One of these companies, Cytrox, was identified by Meta in 2021 as part of the global surveillance-for-hire industry. Meta stated that it believes the company's customers include organizations in Armenia, Colombia, Côte d’Ivoire, Egypt, Germany, Greece, Oman, Saudi Arabia, Vietnam and the Philippines.

Amnesty International previously identified technical infrastructure indicating a presence, in one form or another, in Sudan, Mongolia, Madagascar, Kazakhstan, Egypt, Indonesia, Vietnam and Angola.

Agnès Callamard, Amnesty International’s Secretary General, said in October that the ‘Predator Files’ investigation “shows what we have long feared: that highly invasive surveillance products are being traded on a near industrial scale and are free to operate in the shadows without oversight or any genuine accountability.”

Infrastructure takedown

The announcement comes just one day after the operators took servers offline following reports from Sekoia and Recorded Future about the group’s activities. The Record is an editorially independent unit of Recorded Future.

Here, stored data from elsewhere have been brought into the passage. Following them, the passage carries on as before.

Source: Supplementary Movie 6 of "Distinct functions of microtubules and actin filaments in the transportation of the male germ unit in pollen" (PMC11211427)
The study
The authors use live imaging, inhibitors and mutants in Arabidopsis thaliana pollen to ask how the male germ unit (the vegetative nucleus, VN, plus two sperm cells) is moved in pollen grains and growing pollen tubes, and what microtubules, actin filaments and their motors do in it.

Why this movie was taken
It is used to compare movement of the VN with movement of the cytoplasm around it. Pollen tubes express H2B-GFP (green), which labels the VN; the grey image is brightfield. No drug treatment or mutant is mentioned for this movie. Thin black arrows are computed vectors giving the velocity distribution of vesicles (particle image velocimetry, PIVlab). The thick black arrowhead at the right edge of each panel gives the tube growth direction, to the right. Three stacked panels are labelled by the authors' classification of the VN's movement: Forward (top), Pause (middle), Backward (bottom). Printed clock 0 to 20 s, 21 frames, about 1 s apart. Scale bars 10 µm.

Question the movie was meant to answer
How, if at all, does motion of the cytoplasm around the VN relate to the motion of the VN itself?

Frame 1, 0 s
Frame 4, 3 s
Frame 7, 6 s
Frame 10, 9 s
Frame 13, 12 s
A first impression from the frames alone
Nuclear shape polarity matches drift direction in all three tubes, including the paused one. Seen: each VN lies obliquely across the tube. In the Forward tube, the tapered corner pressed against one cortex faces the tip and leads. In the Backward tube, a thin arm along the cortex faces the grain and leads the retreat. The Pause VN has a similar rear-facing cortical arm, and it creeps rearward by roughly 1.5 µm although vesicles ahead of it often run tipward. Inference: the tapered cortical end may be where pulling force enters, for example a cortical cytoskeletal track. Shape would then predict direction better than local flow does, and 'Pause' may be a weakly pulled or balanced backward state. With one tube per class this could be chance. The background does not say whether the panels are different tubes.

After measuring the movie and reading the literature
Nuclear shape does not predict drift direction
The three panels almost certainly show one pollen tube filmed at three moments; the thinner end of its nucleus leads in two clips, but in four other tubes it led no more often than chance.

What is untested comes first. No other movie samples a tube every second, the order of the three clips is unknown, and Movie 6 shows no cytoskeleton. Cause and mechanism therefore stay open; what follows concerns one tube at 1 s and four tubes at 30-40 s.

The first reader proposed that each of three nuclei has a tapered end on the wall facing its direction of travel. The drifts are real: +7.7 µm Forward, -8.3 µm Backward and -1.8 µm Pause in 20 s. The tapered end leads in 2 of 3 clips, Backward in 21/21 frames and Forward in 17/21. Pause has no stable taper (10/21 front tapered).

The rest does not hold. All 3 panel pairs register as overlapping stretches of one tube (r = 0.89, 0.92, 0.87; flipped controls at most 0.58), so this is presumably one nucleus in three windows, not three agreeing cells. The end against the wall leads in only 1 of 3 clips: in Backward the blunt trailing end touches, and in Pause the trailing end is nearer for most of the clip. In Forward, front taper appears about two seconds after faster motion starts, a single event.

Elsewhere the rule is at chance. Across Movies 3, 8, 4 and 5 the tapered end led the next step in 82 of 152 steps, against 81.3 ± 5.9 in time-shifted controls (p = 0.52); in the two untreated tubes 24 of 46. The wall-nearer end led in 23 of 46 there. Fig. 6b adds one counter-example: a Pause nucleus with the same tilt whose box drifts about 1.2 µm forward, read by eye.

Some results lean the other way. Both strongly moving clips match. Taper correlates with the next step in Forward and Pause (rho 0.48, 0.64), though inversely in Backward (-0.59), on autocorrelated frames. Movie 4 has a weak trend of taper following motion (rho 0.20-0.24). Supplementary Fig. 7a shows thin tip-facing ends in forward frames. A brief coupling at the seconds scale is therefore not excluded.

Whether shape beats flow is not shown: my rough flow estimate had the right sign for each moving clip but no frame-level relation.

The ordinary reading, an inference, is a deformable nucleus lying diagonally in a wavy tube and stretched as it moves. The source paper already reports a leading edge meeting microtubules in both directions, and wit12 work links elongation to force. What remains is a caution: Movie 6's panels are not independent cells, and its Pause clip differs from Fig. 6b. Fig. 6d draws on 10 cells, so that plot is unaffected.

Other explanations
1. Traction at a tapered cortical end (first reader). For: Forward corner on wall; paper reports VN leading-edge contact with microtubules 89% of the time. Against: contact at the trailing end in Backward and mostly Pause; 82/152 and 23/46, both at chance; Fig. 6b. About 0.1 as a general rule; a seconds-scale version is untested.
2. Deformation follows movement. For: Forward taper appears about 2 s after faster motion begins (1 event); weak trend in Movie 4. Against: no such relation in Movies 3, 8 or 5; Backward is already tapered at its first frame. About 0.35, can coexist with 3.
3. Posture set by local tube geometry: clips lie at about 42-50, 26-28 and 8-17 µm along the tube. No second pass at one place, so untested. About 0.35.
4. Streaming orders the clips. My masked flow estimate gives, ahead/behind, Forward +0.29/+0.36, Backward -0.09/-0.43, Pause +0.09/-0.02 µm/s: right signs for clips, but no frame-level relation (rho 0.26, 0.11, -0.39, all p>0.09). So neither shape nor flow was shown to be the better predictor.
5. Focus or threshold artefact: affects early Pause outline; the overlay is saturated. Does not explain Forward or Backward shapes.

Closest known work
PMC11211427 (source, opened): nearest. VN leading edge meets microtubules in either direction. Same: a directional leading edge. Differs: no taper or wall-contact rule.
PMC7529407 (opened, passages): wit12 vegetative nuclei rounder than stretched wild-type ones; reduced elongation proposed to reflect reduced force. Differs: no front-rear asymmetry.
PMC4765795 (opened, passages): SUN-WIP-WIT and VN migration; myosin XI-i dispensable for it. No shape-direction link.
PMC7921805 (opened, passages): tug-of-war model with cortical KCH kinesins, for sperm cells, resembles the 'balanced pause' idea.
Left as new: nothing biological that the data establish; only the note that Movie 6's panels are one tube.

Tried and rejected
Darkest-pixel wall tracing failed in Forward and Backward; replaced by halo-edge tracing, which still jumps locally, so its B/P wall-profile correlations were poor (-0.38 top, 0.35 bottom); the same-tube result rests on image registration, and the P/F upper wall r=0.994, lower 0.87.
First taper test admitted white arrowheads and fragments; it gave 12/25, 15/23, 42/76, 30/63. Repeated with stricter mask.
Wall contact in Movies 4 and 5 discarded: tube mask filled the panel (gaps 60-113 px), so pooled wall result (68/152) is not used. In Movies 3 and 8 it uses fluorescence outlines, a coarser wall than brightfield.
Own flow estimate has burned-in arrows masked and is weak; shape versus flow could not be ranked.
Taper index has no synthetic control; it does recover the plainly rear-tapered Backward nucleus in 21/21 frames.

By analyzing the domains likely used to deliver the spyware, analysts at Recorded Future’s Insikt Group were able to spot potential Predator customers in Angola, Armenia, Botswana, Egypt, Indonesia, Kazakhstan, Mongolia, Oman, the Philippines, Saudi Arabia and Trinidad and Tobago.

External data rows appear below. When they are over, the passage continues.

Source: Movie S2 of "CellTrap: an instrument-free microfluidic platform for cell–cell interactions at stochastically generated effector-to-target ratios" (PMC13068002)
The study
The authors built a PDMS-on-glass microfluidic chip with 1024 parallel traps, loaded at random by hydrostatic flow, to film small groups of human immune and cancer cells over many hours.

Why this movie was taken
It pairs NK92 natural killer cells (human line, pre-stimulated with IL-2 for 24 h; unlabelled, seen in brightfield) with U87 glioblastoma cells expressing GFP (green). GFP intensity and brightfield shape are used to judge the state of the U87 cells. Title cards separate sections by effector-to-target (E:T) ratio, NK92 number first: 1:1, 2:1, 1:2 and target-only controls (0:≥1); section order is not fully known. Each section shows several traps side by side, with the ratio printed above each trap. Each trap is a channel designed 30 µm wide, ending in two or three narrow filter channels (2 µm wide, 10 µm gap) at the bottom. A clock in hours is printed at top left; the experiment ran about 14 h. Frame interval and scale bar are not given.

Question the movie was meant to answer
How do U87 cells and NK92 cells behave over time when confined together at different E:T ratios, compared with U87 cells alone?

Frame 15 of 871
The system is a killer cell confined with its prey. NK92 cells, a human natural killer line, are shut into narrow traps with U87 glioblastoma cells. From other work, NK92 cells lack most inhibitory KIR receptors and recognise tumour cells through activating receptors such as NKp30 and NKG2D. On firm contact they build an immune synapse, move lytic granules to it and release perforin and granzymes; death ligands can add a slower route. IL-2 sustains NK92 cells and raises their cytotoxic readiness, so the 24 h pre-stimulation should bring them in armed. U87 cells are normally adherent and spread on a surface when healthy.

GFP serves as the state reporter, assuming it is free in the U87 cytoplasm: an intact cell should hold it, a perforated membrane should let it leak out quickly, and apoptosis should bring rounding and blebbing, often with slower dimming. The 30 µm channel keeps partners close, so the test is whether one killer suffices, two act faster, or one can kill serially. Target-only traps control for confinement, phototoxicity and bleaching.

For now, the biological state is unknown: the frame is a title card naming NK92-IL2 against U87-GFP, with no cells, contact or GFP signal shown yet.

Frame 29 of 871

No Predator customers within Botswana and the Philippines had been identified before Recorded Future’s analysis.

For example, the domains krisha-kz.com and kollesa.com appear to be spoofing a real estate company and an auto sales platform in Kazakhstan. The country's history of using cyber surveillance vendors such as NSO Group, FinFisher and RCS Lab to target activists and politicians further suggests that it is likely a Predator customer. Over half of the domains identified by Insikt Group were linked to Kazakhstan, indicating a potentially heightened level of spyware activity, researchers said.

Senior administration officials tied the sanctions on Tuesday to several efforts by the U.S. government to address the proliferation of spyware tools and commercial entities selling vulnerabilities to oppressive governments.

In February, Secretary of State Antony Blinken announced a new policy where the U.S. will restrict visas for people involved in the misuse of commercial spyware.

The policy, which also applies to spouses and children, was targeted at those “believed to facilitate or derive financial benefit from the misuse of commercial spyware” and who are involved in “developing, directing, or operationally controlling companies that furnish technologies such as commercial spyware to governments, or those acting on behalf of governments, that engage in activities.”

The latest action against Intellexa was launched in advance of the third Summit for Democracy, which will take place in Seoul on March 18.

Senior administration officials declined to discuss specific instances where Intellexa’s products were used but said the company and others like it pose a “fundamental national security and foreign policy” threat to the U.S. government, personnel and others.

The Israeli spyware companies NSO Group and Candiru were previously added to the Commerce Department’s entity list in November 2021.